Federal Narcotics Charges
Most cases of possession of certain illegal drugs, particularly in small quantities are prosecuted by the state or the local jurisdiction where the offense occurred. However, the federal government trumps state or local prosecution if a case arises that they decide to pursue, no matter what quantity of the drug is involved.
Recent referendums have legalized marijuana for recreational use in certain states such as Washington and Colorado but even though there will not be prosecutions by state or local jurisdictions, the federal government can still make arrests. Even in states where marijuana has been legalized for medicinal purposes such as California and New York, a federal arrest warrant can still be served and a federal criminal complaint filed.
In the case of marijuana, the current executive branch of the government (specifically the President) has instructed the Attorney General of the United States not to pursue federal criminal charges of marijuana products that are being openly sold in states that have made it legal by public ballot. However, with less than two years remaining in the current Administration's term, that recommendation may change after the next general election in 2016.
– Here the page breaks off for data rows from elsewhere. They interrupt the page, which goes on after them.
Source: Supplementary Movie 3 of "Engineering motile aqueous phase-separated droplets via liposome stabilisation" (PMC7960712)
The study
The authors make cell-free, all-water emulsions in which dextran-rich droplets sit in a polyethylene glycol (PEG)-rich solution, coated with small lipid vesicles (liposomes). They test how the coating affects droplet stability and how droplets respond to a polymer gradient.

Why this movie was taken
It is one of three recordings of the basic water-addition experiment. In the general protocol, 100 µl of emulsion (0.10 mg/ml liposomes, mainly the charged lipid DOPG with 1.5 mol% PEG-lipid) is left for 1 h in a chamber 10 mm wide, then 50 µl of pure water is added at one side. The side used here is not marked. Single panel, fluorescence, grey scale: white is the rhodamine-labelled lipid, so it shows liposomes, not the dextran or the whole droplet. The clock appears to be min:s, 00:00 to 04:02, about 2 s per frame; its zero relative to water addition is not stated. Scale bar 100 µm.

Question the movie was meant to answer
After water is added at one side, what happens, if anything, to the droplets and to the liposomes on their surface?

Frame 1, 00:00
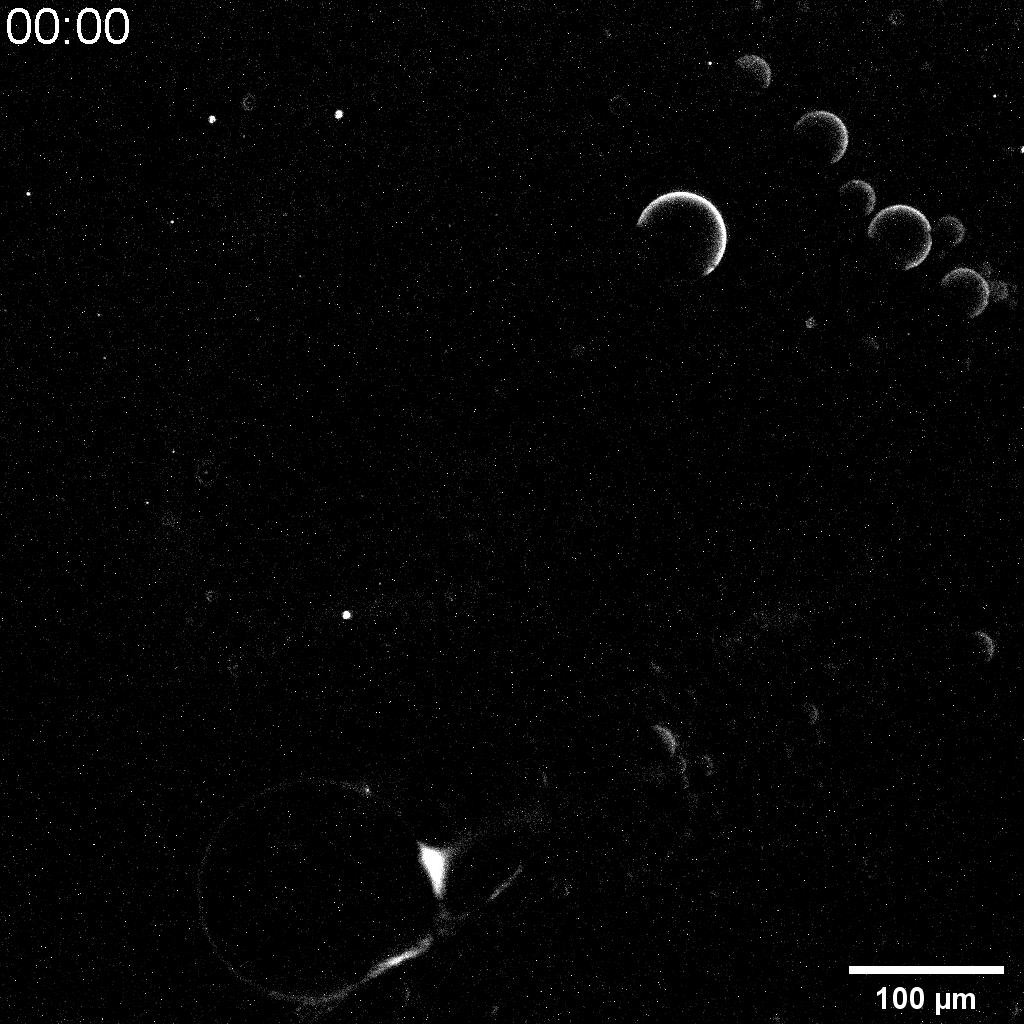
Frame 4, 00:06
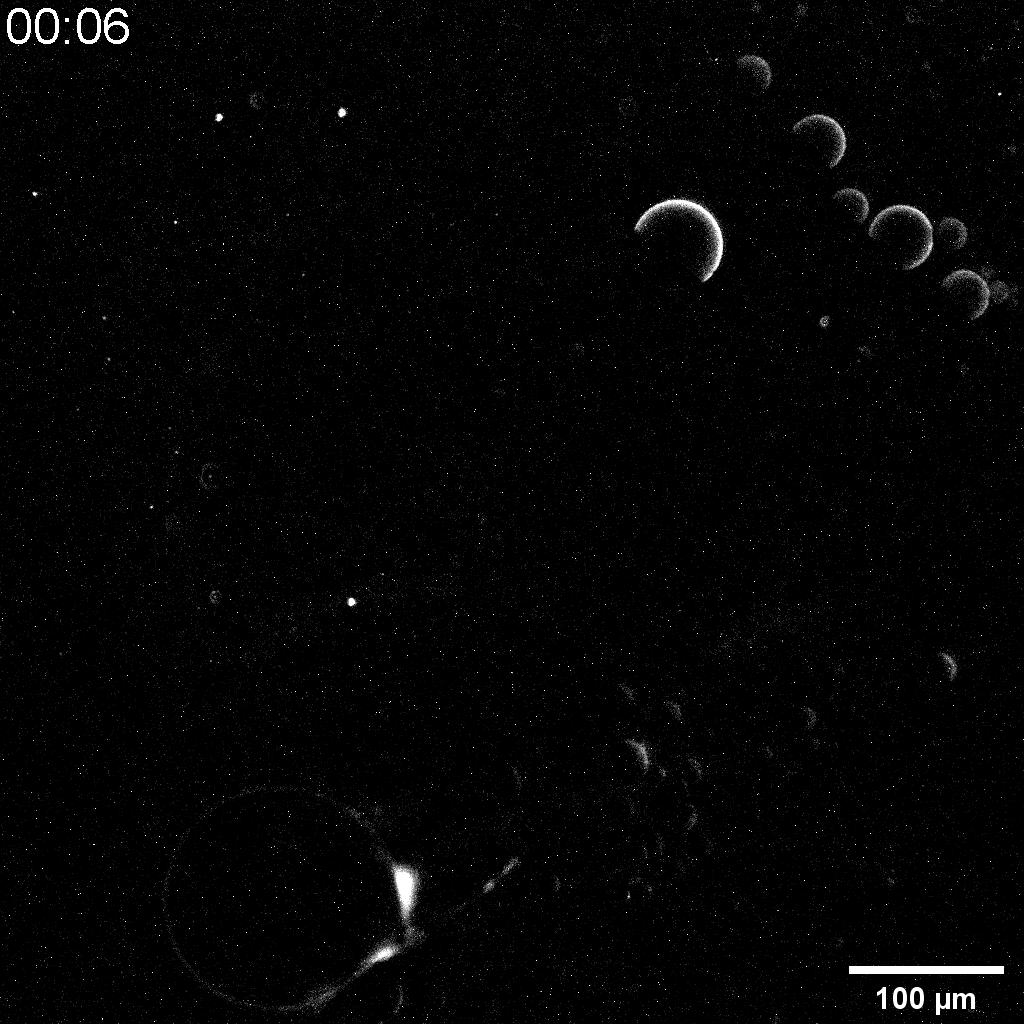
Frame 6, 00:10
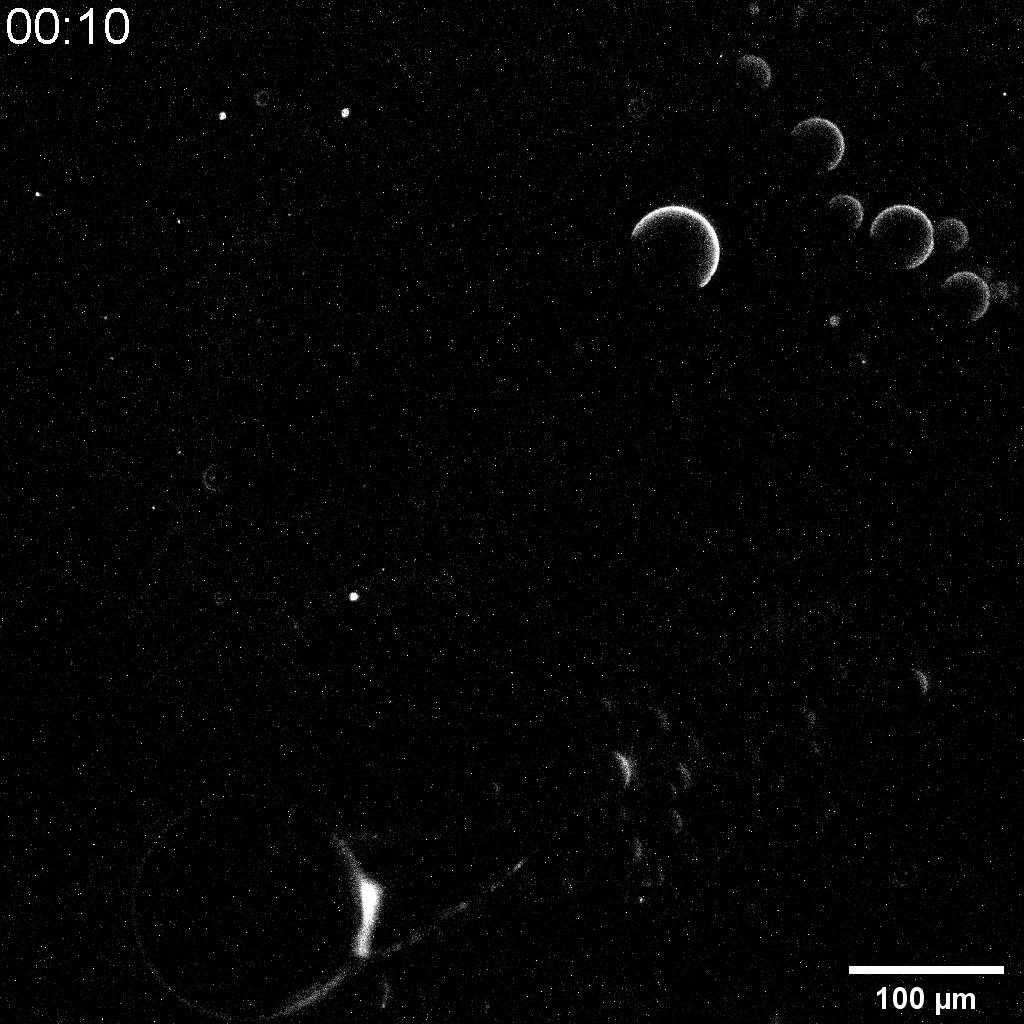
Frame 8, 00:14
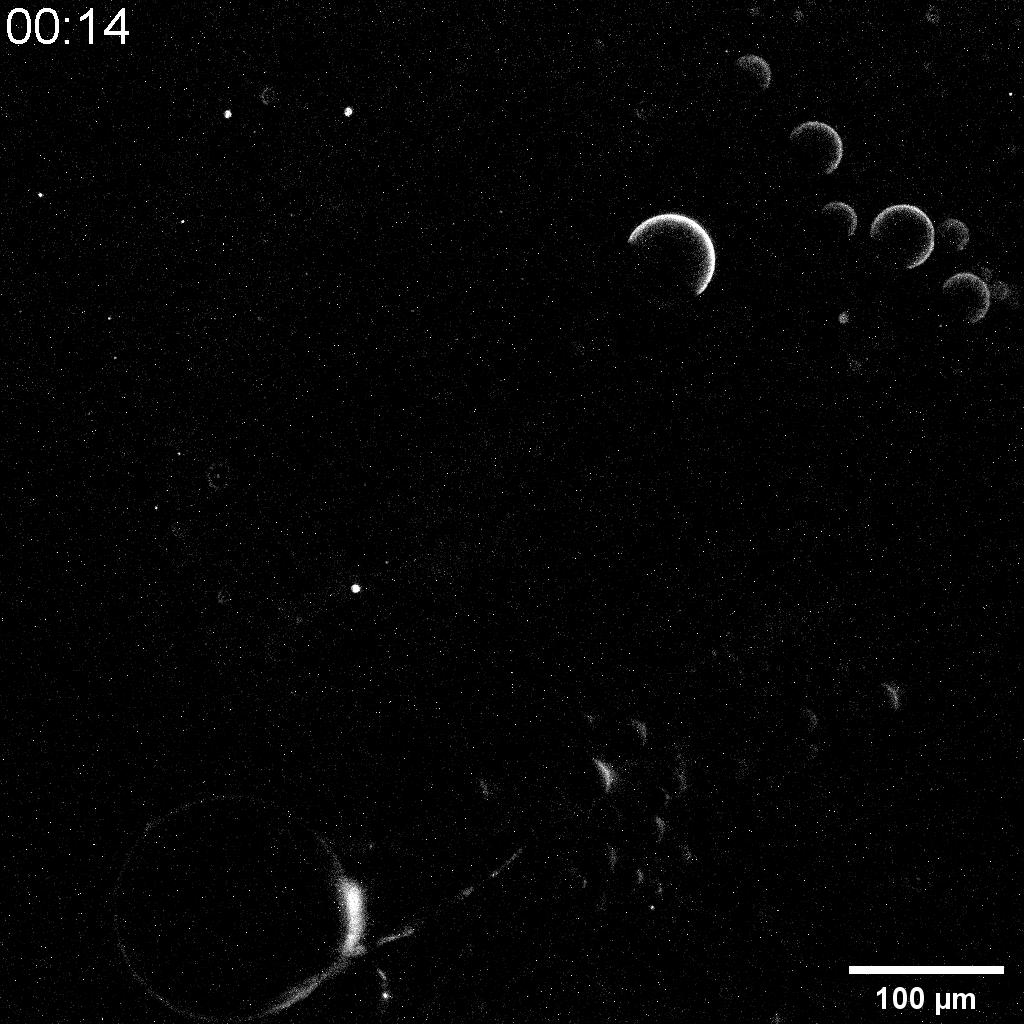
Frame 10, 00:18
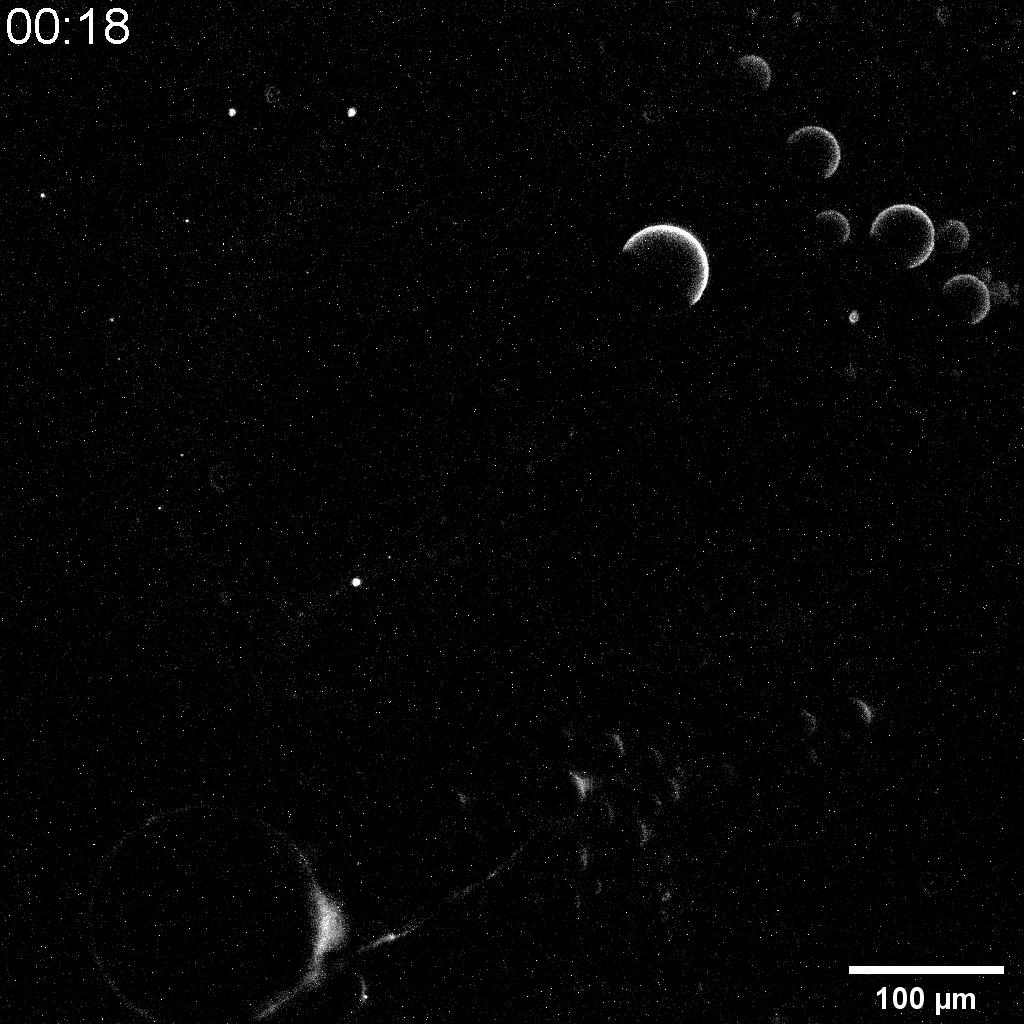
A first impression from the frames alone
A nearly complete liposome coat may hold a droplet still until the coat opens. Seen: the largest droplet starts with lipid around most of its rim and hardly moves for about 2 min, while capped neighbours at a similar position along the travel axis move at 1-3 µm/s. Its coat gradually opens, and only then does it speed up. The 60 µm droplet also gains speed as its cap falls from about 230° to 150°. Established: in stagnant-cap models, adsorbed material that resists surface flow slows a droplet in proportion to the area it covers. Inference: coverage may help set speed, so that opening and speeding reinforce each other. The gradient could equally drive both, and a narrow-capped droplet nearby never moves, so coverage cannot be the only control.

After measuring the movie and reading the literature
A liposome coat delays droplets; paper reports it
A droplet covered over most of its rim in tiny lipid vesicles stays nearly still for about a minute and a half and speeds up as the coat slides to its rear, which the source paper already reports, plots and explains, although some droplets stay put even after their coat has opened.

The causal test cannot be run on these movies: none varies the coat at a fixed gradient. A lag test gave no consistent order, and a matched-position test was mixed: f2 and X, 29 px and 126 s apart with equal caps, differed in speed per radius, 0.44 against 0.31. What follows is correlation, plus the paper's bare-droplet comparison.

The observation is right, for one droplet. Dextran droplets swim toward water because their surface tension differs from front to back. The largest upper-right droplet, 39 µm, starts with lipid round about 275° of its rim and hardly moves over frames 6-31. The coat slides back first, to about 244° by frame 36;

But currently, products made from Cannabis can be sold and possessed in states that have made it legal for medicinal and recreational purposes. The merchants may only sell to persons over twenty one years of age and must have a valid state license to sell their products for recreational purposes in any form, and in the case of medical marijuana the purchaser must have a state issued card which is provided under a doctor's prescription.
However, there are exceptions to the state laws that can still make possession of marijuana a possible federal offense subjecting the carrier of the drug to a federal arrest.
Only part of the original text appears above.